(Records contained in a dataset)
::::::::

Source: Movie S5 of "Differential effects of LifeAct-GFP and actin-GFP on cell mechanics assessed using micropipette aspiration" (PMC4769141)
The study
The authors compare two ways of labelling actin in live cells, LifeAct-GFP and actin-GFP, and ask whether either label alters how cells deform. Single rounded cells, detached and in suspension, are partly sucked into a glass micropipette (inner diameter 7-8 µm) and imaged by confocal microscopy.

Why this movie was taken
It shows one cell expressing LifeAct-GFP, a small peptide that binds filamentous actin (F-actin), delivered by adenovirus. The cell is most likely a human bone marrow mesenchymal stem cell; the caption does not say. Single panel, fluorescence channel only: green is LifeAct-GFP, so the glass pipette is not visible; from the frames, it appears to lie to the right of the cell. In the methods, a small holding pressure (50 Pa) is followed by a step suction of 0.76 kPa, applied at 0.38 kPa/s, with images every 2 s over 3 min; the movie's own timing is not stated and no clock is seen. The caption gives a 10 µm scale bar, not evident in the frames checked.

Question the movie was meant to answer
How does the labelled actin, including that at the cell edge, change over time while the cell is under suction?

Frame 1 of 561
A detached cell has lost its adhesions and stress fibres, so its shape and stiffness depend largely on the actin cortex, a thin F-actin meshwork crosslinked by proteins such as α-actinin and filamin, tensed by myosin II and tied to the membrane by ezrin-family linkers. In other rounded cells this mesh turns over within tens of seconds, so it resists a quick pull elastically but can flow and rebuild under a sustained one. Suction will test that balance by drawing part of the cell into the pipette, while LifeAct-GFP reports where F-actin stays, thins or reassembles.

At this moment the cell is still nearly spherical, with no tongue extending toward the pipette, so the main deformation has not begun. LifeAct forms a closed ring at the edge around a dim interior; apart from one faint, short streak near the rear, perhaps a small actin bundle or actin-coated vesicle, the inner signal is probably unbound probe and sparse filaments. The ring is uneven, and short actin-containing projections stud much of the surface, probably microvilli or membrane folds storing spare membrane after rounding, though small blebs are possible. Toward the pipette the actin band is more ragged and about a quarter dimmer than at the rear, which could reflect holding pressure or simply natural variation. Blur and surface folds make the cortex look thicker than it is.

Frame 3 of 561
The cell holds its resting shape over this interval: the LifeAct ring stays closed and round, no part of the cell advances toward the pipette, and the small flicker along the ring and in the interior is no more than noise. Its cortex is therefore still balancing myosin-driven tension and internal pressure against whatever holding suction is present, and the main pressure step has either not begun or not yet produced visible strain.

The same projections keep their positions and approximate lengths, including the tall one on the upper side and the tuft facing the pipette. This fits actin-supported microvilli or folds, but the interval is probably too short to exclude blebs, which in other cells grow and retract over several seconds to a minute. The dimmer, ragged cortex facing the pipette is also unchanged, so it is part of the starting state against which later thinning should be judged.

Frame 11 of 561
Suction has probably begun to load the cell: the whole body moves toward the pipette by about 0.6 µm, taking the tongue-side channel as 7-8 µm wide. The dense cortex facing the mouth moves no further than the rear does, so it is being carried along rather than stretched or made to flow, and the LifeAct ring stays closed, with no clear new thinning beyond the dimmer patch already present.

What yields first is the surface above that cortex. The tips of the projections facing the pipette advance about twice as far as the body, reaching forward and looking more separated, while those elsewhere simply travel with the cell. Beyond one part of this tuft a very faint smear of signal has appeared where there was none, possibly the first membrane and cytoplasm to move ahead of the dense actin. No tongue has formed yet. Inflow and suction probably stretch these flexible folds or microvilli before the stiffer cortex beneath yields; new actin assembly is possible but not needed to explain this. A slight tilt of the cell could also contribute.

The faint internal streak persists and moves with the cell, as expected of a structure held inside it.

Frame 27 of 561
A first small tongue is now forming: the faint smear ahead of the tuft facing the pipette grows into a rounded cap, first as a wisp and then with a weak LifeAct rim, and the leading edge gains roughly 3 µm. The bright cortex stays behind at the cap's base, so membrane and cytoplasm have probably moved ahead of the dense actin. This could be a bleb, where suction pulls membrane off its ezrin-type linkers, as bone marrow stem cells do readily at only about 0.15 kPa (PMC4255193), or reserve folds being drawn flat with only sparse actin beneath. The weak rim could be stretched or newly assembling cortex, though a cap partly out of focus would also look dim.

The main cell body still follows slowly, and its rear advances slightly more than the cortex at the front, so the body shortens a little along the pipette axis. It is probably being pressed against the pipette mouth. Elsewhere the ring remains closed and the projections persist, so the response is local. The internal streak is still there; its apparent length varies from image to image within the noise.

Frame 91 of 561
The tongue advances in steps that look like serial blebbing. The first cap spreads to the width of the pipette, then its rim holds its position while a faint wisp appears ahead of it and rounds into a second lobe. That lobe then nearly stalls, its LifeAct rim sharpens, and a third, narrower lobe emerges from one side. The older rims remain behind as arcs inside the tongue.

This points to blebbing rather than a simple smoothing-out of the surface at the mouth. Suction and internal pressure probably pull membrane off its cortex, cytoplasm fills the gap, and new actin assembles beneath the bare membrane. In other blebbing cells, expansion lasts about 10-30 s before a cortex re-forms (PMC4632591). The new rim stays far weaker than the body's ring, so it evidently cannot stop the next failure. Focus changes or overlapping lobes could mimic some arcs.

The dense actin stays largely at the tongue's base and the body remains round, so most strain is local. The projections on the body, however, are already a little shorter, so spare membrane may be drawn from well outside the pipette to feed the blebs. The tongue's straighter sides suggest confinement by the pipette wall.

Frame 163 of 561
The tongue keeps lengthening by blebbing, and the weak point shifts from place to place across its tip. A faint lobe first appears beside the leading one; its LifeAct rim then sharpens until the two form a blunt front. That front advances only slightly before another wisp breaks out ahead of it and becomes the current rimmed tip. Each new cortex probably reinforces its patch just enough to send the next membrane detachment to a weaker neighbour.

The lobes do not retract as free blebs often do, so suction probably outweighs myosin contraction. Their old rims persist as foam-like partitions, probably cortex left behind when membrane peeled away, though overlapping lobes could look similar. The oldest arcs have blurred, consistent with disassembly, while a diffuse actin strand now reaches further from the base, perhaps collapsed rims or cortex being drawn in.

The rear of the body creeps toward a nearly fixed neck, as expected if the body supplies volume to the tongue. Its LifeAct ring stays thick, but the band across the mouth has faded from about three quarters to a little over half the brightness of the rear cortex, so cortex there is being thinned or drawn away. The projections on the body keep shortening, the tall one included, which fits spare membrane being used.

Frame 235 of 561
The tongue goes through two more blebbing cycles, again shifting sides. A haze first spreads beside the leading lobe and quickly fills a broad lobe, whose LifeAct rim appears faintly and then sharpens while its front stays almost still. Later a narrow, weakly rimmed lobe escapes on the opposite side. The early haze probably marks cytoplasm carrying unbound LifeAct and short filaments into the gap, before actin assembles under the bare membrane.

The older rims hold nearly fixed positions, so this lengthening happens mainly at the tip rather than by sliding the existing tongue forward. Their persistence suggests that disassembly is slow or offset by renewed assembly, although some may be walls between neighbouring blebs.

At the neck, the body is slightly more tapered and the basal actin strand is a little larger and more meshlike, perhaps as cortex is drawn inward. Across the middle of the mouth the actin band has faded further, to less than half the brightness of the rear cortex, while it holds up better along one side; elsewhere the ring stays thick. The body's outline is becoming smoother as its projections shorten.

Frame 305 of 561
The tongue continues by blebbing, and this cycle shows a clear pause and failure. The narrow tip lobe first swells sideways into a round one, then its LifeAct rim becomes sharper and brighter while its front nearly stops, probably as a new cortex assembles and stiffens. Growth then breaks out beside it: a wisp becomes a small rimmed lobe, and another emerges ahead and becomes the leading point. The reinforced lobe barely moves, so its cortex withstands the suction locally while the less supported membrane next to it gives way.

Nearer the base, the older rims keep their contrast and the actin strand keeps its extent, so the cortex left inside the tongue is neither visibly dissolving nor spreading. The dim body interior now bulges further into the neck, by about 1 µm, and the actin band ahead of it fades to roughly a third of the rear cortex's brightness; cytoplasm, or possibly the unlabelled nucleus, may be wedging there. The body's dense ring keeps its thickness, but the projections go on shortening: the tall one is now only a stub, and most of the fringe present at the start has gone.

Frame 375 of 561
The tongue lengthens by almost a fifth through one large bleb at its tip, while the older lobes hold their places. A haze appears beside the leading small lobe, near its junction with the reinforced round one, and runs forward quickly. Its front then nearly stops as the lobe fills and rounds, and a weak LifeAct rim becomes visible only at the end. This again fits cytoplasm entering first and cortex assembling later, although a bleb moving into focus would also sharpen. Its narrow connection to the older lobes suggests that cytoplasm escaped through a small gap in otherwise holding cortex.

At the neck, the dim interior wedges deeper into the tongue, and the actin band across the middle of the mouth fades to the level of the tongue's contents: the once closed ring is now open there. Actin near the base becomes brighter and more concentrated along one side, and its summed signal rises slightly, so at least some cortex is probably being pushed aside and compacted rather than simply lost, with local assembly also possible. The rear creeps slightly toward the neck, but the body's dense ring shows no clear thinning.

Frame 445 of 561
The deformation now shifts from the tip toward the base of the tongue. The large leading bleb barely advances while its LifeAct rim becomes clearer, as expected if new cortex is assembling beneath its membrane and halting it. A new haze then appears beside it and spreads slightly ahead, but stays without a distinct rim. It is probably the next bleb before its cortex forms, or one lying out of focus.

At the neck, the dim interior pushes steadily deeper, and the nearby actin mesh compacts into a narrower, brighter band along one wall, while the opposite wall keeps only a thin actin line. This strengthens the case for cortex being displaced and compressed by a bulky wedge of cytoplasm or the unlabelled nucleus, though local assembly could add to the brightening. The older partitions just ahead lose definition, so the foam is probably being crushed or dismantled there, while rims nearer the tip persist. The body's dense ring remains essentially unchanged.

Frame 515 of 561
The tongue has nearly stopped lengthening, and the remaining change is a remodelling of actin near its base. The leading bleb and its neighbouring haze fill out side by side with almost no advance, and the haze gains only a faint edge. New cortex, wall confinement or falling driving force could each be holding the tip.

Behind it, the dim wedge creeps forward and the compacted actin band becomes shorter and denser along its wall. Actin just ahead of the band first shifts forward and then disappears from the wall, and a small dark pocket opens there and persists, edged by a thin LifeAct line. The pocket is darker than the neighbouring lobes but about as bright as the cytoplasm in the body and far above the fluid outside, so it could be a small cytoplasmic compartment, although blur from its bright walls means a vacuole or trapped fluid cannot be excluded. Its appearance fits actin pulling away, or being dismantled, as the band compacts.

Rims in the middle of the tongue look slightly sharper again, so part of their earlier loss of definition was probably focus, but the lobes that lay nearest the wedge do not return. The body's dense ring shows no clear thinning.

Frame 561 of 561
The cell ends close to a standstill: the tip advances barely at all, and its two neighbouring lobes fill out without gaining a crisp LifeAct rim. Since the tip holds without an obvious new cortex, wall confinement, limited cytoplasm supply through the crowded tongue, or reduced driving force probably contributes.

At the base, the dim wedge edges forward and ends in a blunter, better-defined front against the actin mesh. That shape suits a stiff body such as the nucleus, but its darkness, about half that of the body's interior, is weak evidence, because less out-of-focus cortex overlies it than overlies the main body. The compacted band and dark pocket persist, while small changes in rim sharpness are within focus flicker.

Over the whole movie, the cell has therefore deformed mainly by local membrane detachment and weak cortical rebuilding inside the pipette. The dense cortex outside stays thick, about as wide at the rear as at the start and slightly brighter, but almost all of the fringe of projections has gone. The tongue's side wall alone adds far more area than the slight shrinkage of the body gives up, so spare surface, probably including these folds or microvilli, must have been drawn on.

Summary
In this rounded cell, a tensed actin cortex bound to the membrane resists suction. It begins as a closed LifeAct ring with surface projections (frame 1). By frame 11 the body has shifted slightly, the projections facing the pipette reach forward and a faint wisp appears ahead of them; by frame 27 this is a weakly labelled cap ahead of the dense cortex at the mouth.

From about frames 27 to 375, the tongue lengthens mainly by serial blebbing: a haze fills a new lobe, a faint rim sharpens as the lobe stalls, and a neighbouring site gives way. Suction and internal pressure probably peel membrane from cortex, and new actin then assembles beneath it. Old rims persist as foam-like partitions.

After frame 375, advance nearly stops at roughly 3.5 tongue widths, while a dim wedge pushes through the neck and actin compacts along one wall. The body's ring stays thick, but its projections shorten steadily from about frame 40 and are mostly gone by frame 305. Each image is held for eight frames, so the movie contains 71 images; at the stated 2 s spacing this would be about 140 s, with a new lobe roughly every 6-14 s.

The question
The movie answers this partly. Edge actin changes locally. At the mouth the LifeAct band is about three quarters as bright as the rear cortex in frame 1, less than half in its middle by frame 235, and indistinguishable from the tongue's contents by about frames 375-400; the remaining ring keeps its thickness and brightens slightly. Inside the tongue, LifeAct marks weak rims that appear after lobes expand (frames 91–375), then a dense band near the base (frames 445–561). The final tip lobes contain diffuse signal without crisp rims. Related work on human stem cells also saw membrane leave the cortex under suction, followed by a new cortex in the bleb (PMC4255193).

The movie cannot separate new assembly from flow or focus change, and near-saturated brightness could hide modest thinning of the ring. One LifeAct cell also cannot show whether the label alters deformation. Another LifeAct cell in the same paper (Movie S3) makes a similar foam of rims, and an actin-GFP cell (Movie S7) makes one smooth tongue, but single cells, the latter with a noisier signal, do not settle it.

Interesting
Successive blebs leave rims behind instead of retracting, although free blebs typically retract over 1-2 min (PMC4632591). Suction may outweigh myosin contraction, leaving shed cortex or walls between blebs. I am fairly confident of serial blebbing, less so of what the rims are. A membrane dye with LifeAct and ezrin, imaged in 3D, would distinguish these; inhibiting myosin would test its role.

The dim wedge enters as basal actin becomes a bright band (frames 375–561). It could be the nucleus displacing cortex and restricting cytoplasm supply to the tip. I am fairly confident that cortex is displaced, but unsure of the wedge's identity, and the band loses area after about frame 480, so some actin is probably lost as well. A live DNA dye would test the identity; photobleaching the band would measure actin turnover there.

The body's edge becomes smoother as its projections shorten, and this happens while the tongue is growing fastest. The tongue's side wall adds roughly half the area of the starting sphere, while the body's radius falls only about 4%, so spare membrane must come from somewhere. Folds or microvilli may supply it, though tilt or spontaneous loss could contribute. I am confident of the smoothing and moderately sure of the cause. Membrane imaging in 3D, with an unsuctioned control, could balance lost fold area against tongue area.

::::::::

Brief | Look through the data above. Copy every line with the string "pocket" in it.

Exercise result |
Behind it, the dim wedge creeps forward and the compacted actin band becomes shorter and denser along its wall. Actin just ahead of the band first shifts forward and then disappears from the wall, and a small dark pocket opens there and persists, edged by a thin LifeAct line. The pocket is darker than the neighbouring lobes but about as bright as the cytoplasm in the body and far above the fluid outside, so it could be a small cytoplasmic compartment, although blur from its bright walls means a vacuole or trapped fluid cannot be excluded. Its appearance fits actin pulling away, or being dismantled, as the band compacts.
At the base, the dim wedge edges forward and ends in a blunter, better-defined front against the actin mesh. That shape suits a stiff body such as the nucleus, but its darkness, about half that of the body's interior, is weak evidence, because less out-of-focus cortex overlies it than overlies the main body. The compacted band and dark pocket persist, while small changes in rim sharpness are within focus flicker.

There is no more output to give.